Prompt: Each line of the material that mentions the word "Source" is to be copied.

Data for processing:
---+---

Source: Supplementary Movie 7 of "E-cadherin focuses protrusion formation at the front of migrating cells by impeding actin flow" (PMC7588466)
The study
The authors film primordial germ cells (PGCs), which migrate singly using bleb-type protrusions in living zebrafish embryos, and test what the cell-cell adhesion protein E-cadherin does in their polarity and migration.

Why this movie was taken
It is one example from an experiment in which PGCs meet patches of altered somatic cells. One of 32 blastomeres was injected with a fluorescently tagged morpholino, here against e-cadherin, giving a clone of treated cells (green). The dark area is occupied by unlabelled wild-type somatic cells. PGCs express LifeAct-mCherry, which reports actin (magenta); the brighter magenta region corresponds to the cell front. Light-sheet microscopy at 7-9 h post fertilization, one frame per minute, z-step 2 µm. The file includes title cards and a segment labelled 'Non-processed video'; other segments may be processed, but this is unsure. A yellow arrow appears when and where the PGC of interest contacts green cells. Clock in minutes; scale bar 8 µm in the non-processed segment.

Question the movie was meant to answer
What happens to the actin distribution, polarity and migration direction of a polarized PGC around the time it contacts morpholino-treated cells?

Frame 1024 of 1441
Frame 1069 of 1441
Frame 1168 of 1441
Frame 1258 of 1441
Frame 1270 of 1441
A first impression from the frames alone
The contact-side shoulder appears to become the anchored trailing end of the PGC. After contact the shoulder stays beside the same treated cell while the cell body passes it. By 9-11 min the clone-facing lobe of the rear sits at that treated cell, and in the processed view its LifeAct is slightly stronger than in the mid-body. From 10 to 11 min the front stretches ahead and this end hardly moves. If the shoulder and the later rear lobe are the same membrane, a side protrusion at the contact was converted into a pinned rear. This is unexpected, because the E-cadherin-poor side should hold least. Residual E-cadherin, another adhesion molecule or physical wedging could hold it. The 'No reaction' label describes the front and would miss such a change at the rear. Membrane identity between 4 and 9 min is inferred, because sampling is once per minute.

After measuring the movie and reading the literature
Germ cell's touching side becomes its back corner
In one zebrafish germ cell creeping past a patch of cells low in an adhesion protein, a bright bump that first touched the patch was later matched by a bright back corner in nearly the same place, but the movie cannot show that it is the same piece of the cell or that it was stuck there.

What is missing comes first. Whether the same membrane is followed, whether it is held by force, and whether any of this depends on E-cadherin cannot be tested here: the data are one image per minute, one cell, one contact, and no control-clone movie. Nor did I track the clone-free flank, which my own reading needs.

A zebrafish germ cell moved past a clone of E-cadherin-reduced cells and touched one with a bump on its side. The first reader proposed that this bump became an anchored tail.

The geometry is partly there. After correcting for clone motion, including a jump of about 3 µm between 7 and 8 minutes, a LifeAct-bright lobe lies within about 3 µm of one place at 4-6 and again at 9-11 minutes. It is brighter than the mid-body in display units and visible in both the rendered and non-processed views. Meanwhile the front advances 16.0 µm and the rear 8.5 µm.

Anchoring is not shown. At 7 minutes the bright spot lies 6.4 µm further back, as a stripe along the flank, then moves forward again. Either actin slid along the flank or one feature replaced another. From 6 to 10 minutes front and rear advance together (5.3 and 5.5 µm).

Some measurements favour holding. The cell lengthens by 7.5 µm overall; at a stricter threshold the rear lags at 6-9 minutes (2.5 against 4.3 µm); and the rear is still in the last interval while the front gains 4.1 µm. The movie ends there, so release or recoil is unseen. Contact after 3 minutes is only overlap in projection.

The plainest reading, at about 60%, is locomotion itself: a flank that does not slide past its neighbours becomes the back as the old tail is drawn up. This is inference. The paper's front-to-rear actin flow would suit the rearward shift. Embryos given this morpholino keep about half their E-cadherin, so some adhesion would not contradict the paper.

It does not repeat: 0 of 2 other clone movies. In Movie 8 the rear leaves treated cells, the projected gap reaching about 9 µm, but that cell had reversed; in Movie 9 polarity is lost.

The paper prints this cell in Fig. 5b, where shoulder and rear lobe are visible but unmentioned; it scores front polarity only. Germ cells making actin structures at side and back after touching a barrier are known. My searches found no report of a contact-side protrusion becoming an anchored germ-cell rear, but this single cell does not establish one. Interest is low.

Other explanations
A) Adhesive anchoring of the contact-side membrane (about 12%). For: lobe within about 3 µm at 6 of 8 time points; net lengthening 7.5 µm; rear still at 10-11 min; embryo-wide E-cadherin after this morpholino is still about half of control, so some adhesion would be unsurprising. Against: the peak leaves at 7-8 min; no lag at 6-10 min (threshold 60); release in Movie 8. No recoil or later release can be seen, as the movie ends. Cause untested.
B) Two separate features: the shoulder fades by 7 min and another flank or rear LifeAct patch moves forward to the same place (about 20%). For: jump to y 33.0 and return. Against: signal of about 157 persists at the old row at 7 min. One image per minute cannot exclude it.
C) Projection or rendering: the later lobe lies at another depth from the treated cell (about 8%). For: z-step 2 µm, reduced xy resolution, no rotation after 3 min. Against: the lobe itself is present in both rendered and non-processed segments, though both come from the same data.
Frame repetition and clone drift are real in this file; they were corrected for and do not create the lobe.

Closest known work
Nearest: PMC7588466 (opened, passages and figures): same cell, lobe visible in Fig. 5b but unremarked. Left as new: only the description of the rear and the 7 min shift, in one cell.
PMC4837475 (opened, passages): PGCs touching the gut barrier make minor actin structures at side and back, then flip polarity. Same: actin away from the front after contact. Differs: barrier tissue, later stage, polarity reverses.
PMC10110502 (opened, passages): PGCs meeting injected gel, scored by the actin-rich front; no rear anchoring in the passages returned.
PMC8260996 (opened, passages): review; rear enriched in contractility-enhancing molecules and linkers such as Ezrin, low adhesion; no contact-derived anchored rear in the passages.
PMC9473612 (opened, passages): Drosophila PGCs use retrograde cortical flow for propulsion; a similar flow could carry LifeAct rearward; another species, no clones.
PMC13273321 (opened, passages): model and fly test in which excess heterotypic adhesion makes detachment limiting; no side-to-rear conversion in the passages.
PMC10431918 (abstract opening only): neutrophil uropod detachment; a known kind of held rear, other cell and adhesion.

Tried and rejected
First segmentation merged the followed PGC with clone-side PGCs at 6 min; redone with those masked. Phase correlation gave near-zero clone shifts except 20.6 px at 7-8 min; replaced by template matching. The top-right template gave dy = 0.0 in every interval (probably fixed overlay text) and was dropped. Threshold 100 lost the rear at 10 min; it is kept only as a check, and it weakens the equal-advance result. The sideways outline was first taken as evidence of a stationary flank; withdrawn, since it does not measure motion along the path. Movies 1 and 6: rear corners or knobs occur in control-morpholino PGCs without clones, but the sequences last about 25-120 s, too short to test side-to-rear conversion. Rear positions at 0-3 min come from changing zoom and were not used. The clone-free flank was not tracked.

---+---

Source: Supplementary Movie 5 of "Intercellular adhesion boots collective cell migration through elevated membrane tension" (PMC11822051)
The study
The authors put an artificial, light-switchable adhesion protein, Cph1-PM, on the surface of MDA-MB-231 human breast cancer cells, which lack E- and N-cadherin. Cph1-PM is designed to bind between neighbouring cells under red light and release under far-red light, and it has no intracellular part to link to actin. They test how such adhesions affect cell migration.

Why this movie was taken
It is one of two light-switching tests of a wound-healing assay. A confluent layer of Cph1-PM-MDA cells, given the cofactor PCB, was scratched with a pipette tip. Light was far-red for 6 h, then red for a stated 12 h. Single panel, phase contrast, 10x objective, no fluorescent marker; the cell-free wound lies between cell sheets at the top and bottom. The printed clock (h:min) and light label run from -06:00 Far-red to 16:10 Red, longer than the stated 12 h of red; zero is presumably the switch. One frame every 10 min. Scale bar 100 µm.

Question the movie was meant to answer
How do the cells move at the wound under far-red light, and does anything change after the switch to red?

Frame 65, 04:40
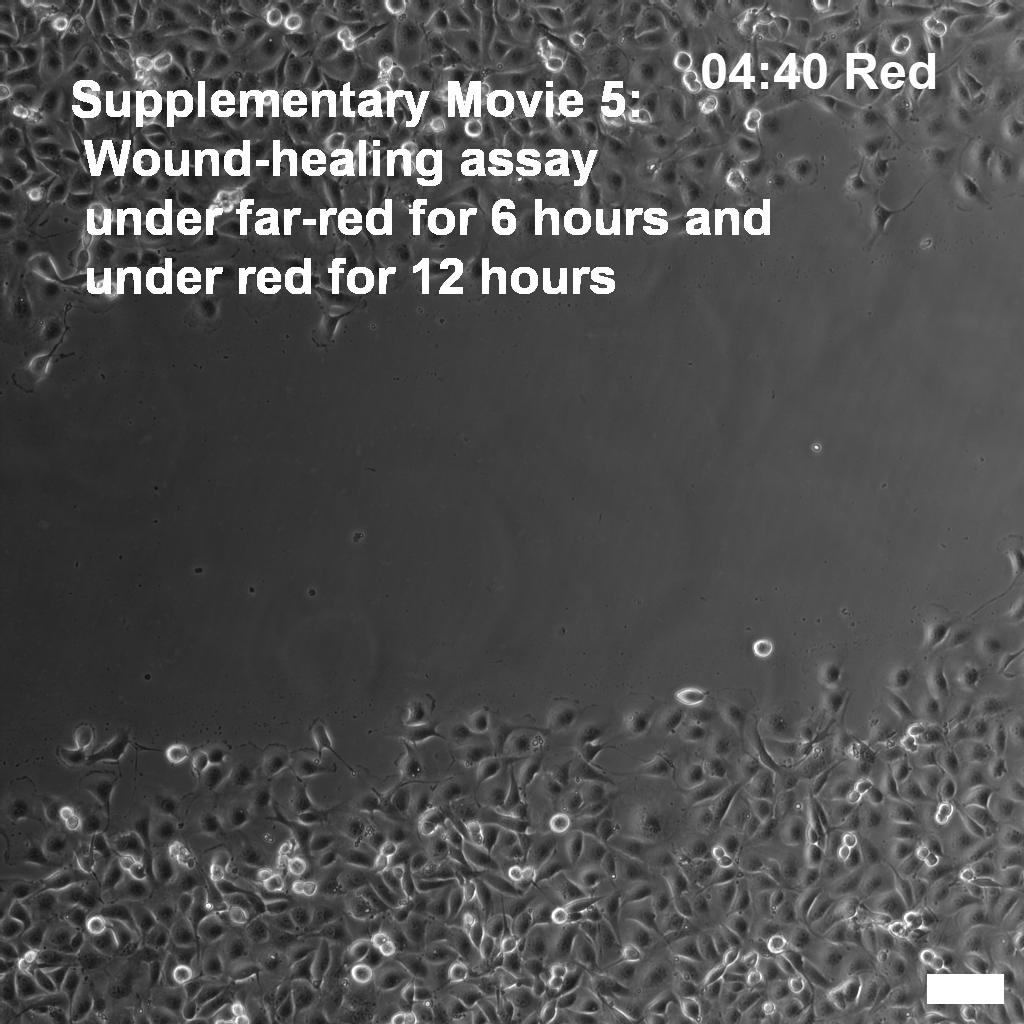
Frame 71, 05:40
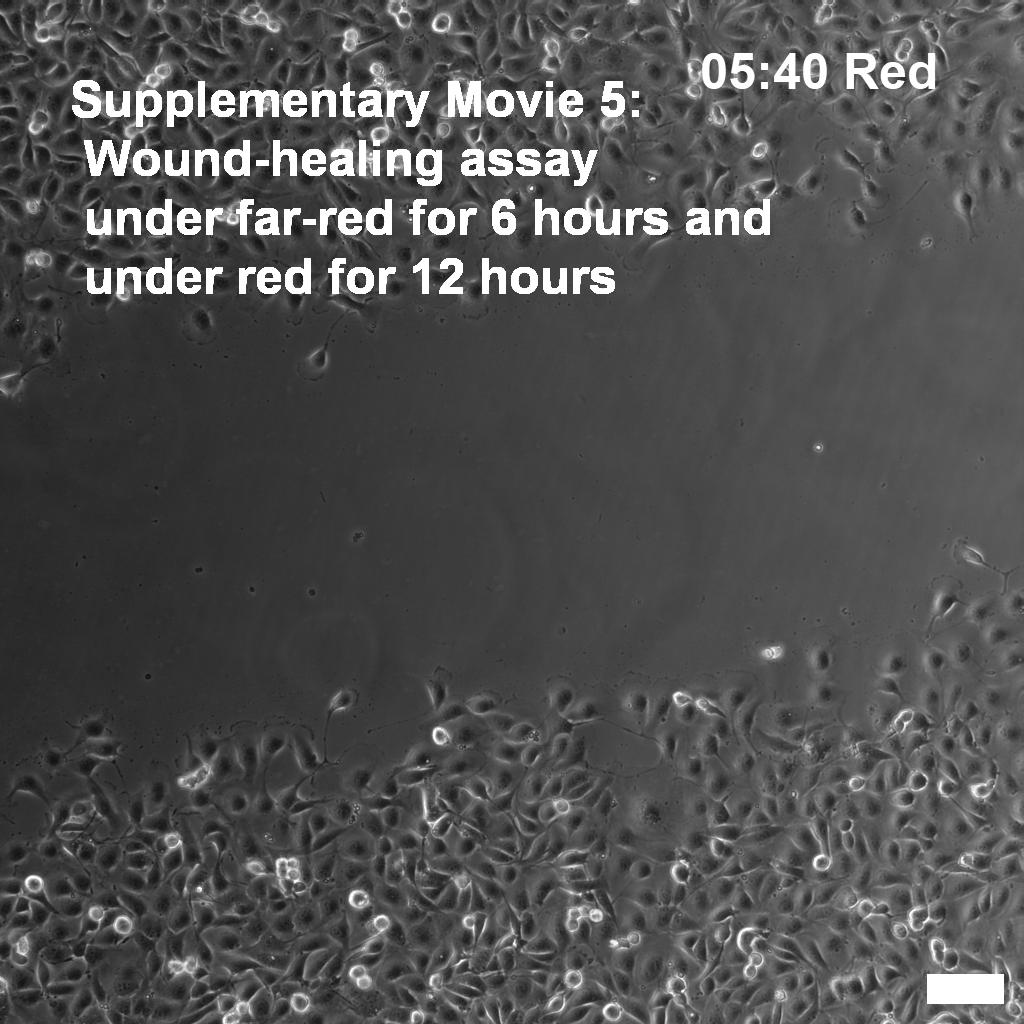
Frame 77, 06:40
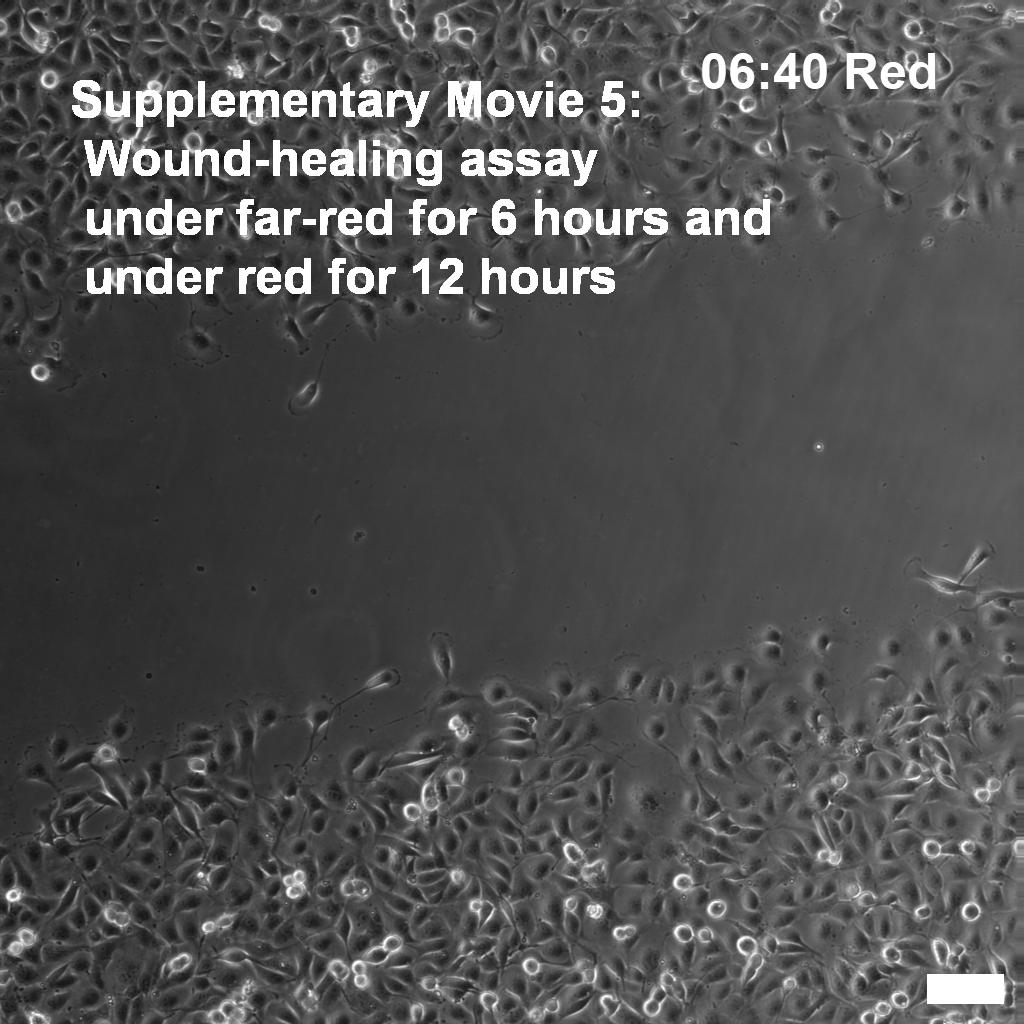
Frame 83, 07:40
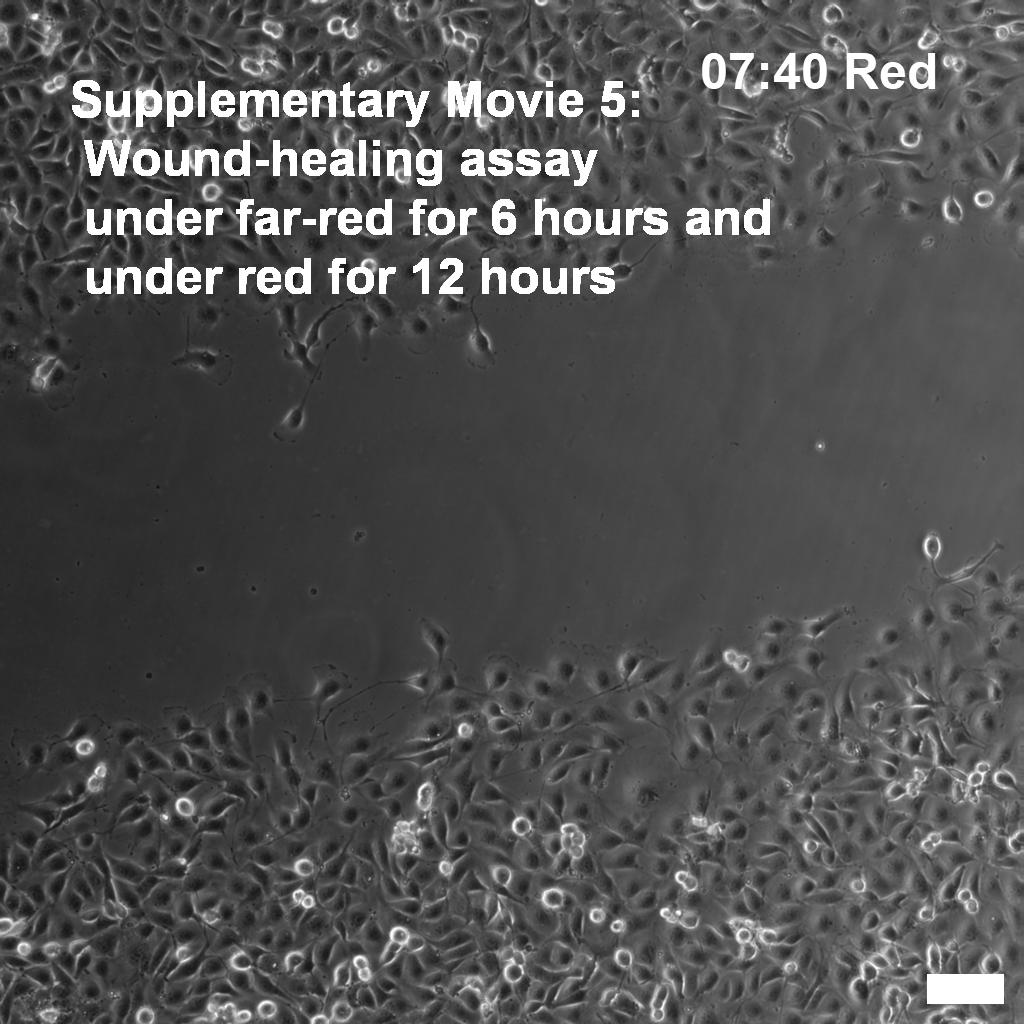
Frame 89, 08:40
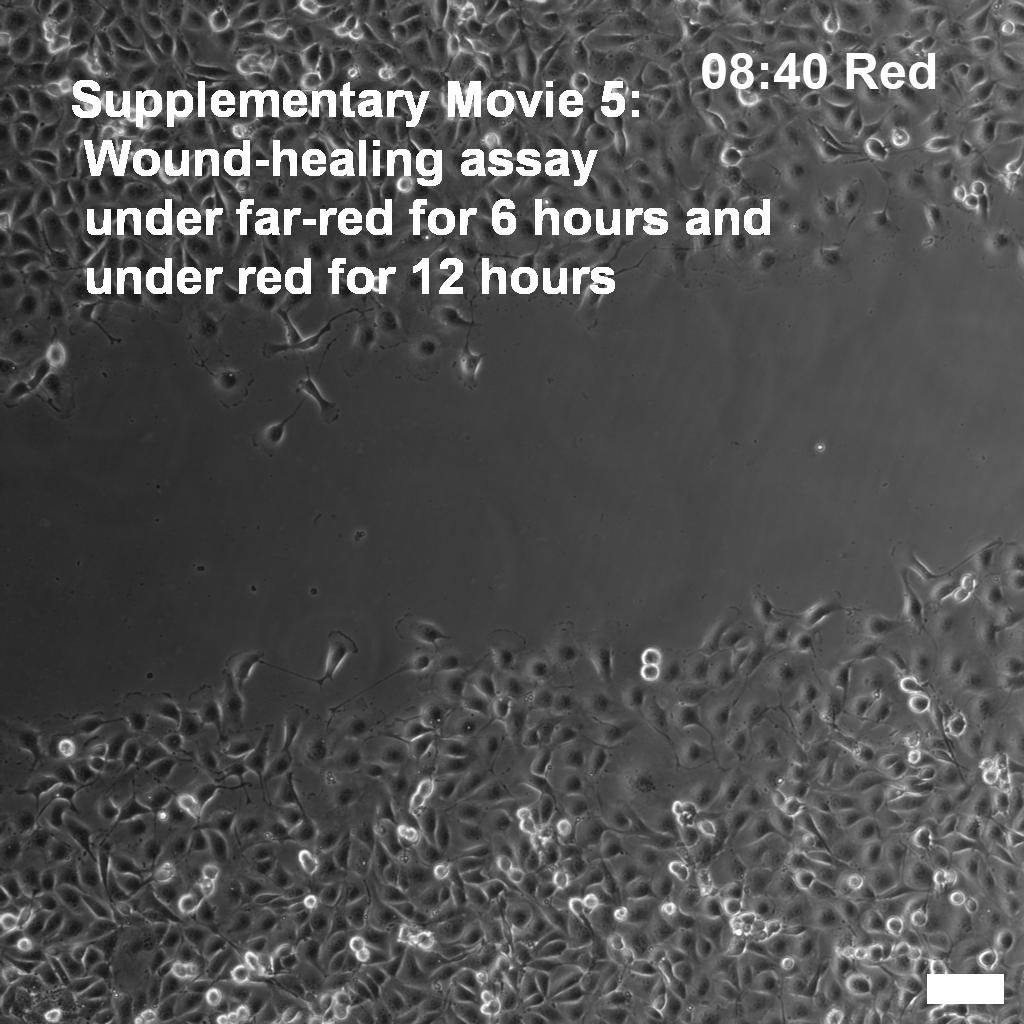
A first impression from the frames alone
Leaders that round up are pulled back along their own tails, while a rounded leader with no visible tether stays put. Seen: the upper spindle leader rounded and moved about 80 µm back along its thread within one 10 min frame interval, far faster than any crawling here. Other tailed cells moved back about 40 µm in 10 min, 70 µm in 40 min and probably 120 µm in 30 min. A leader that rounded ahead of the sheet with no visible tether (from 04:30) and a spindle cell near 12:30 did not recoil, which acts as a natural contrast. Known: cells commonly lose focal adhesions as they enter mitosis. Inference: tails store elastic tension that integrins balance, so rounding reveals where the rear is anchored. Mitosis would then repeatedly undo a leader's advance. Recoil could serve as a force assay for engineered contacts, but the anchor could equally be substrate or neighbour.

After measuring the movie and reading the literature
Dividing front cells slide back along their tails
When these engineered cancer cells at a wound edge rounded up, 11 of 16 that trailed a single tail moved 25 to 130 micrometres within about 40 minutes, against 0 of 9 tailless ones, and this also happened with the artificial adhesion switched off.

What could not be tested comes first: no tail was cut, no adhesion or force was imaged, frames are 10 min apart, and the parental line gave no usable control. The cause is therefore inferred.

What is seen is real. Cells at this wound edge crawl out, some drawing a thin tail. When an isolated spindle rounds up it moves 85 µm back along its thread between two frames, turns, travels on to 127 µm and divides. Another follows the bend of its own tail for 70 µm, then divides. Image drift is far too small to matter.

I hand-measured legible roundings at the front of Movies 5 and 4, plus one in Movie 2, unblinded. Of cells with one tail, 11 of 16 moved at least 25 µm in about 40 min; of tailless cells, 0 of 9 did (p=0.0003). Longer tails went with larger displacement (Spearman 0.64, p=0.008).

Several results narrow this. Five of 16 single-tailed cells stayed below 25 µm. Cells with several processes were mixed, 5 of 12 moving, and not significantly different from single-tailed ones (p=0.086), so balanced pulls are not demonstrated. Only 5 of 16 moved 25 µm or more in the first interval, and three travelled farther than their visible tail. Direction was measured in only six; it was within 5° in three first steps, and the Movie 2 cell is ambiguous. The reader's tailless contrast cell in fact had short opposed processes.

---+---

Answer to the problem:
Source: Supplementary Movie 7 of "E-cadherin focuses protrusion formation at the front of migrating cells by impeding actin flow" (PMC7588466)
Source: Supplementary Movie 5 of "Intercellular adhesion boots collective cell migration through elevated membrane tension" (PMC11822051)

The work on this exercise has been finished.